*** AVAILABLE DATA ***

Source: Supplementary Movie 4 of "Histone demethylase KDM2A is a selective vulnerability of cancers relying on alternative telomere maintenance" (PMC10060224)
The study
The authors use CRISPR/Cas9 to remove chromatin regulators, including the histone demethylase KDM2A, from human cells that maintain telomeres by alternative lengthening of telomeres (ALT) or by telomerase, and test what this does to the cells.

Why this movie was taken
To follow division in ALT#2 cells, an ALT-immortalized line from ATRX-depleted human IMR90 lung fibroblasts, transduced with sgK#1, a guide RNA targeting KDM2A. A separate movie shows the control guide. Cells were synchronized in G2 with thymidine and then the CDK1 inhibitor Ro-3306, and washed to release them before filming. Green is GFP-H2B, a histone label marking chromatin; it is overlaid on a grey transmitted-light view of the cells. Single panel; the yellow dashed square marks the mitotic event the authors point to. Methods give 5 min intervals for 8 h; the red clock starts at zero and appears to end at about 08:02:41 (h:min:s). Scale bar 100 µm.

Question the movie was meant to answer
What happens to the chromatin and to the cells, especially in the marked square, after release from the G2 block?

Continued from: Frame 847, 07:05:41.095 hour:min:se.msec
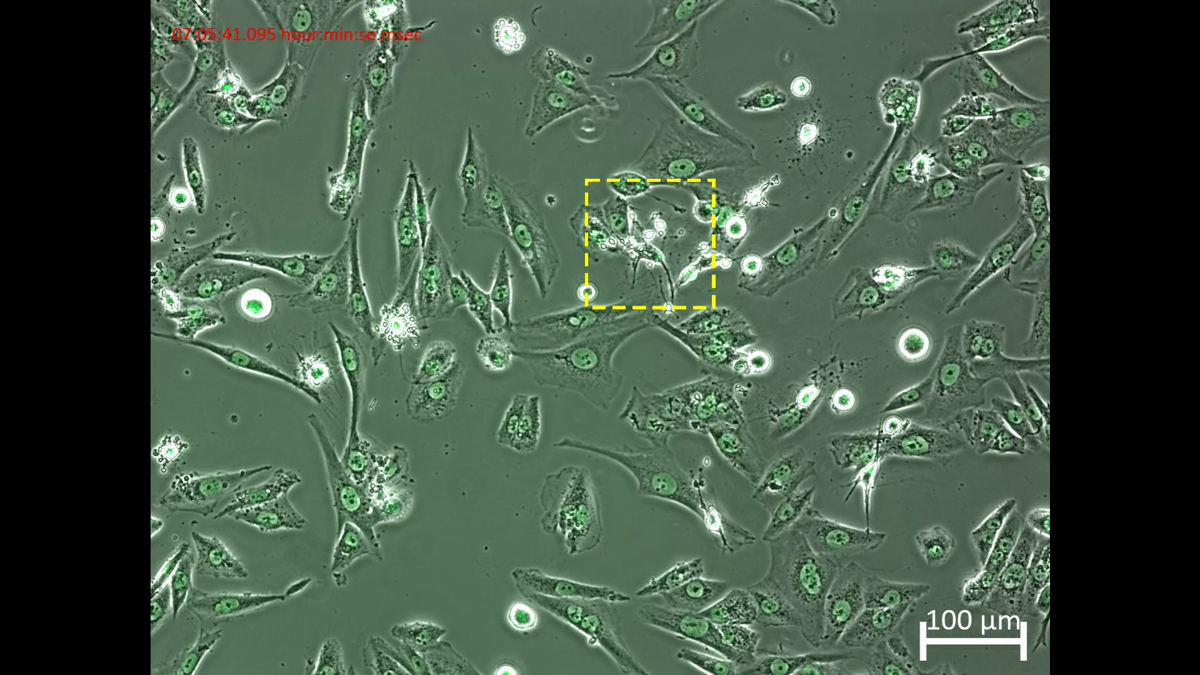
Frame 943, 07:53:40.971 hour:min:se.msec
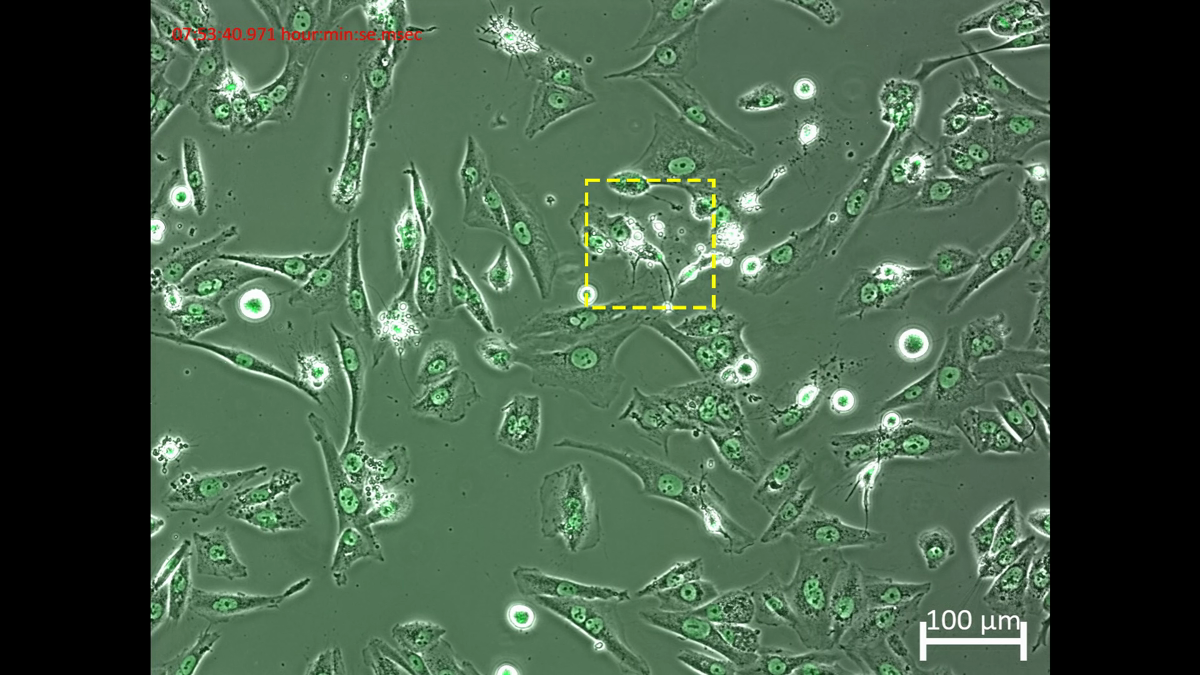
Arrested cells are still failing as filming nears its end. The sphere just right of the square keeps a smooth, bright rim until about 7:38, then becomes a crowded rosette of blebs by about 7:44, its H2B dwindling with no furrow or pair. That abrupt loss of cortical control again favours apoptosis over division. The top-centre rosette gradually flattens into a spiky, elongated body around one small H2B mass, as the marked cell did, probably as blebs collapse and residual attachments pull on it. The marked cell's remnants gather into a tighter refractile clump without respreading, further weakening abortive exit.

The large upper-right cell and the one in the gap keep several H2B bodies within one outline, supporting survival after chromosomes separated but cytokinesis failed. The large spheres at the left, right of centre and bottom remain undivided. Two slender cells left of the square shorten and brighten, perhaps entering mitosis late, though stress could do the same. Lasting arrest followed by death, or separation followed by failed division, recurs here, but tying it to KDM2A loss needs the control.

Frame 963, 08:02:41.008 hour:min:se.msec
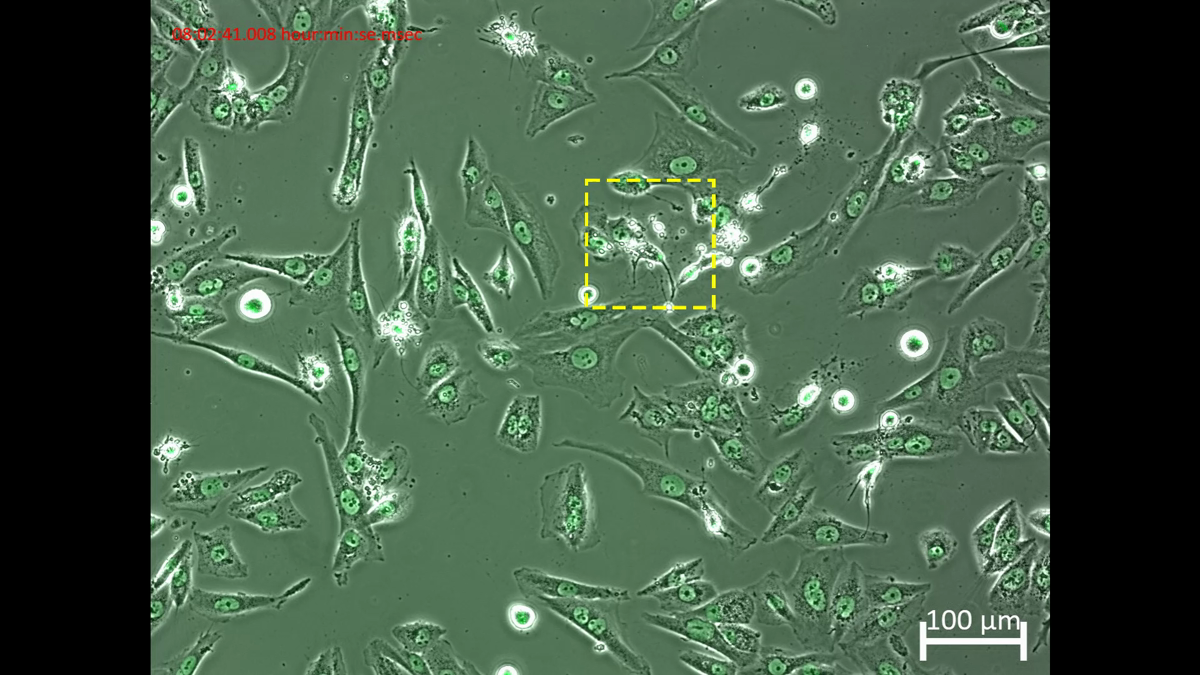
Little changes in these last nine minutes: most cells keep the fates already reached. The marked cell's remnants stay as refractile beads and strands without respreading, so death after nearly three hours of arrest remains the best reading. The large spheres at the left and right of centre still hold undivided H2B, so whatever blocks anaphase is unresolved in them. The sphere at the bottom of the field stays slightly oval around one H2B mass, with no furrow or pair.

The two slender cells left of the square stay contracted and grow more refractile, and one at the upper right corner gathers into a rounder, bright-edged body. Late mitotic entry or stress could explain these.

Over eight hours, prolonged rounding often ended in apparent apoptosis. A few cells separated their chromosomes, usually with heavy blebbing, and three of these clearly rejoined into one outline. In the control-guide movie many cells also stay round for hours, but more of them eventually separate two chromatin masses. That fits an added segregation defect after KDM2A targeting, though unresolved telomere entanglement remains a guess.

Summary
After CDK1 inhibitor washout, a subset of these ALT fibroblasts entered mitosis asynchronously, and few divided. The marked cell was retracting around condensing chromatin at 0:00 and spherical by about 0:12-0:15. Between 0:32 and 0:35 its H2B collapsed by about 40 per cent in area, probably at nuclear envelope breakdown. From about 1:44 to 2:45 H2B formed a bar like an edge-on metaphase plate, which broadened to a rounded mass by about 3:05 without anaphase. The cell blebbed from 3:20 and by about 4:08 had drawn out into fragments that never respread, probably apoptosis after arrest.

Other rounded cells followed several courses. Several blebbed and collapsed around one shrinking H2B mass (from about 1:05 to 7:44), including the top-centre sphere after about three hours with a plate. At least five separated their H2B: a small lower-right cell (1:20), one beneath the scale bar (1:44), the cell in the gap (1:56), the large upper-right cell into about four masses (3:05) and one toward the right margin (4:20). The last three rejoined into one outline. One cell respread undivided by about 2:30, and the large spheres at the left and right of centre stayed undivided at 8:02. Many spread cells kept interphase nuclei, while new cells rounded as late as about 6 hours.

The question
The movie answers what happens to the marked cell well, but explains why only partly. Its chromatin condenses, aligns and loses alignment without separating before the cell fragments: 0:35 shows the collapse, 1:56 the plate, 3:05 its loss, 3:23 the burst and 8:02 the remnants. In the control-guide movie the marked cell also stays round for over two hours but then separates two chromatin masses at about 3:38, and at least eight other cells do so between about 1:20 and 6:30. Two burst in rosettes. Long rounding is therefore not specific to KDM2A targeting, since it also occurs in the control; what differs is how often cells reach anaphase or die. This rests on one field each, followed by eye. KDM2A loss cannot be confirmed in any single cell, and no marker shows checkpoint activity, caspases or telomeres. Failed separation of entangled telomeres is compatible but untested here.

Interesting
Chromosomes align but do not part. The marked cell, the top-centre cell and the large sphere right of centre each form an H2B bar; in the marked cell and the large sphere it later spreads into a rounded mass. Prolonged metaphase can scatter chromatids as cohesion fails (PMC3149067), though a plate turning face-on would look similar. I am fairly sure of the bars, less of the scattering. Confocal imaging with kinetochore, spindle and telomere markers would test it.

Separated chromosomes often end in one cell. The gap cell, the right-margin cell and the four-lobed cell split their H2B, then share one outline, which fits furrow regression, as seen in other human cells (PMC4891019). I am confident of the separation and rejoining, not of the cause, and the control needs the same scoring. A membrane marker and anillin or midbody reporter would test it.

Arrested cells reach different fates at different times. The marked cell bursts after about three hours, whereas the sphere at the left stays undivided for over seven. In drug-arrested cancer cells, death signalling and cyclin B1 loss compete independently (PMC3006339); that may apply here. Imaging cyclin B1 and a caspase reporter, with MCL1 manipulation, would test it.

*** End of AVAILABLE DATA ***

### WHAT THE TASK REQUIRES
Look over the records above and say, with no extra words, how many lines include "alternative".

### SOLUTION TO THIS PROBLEM
2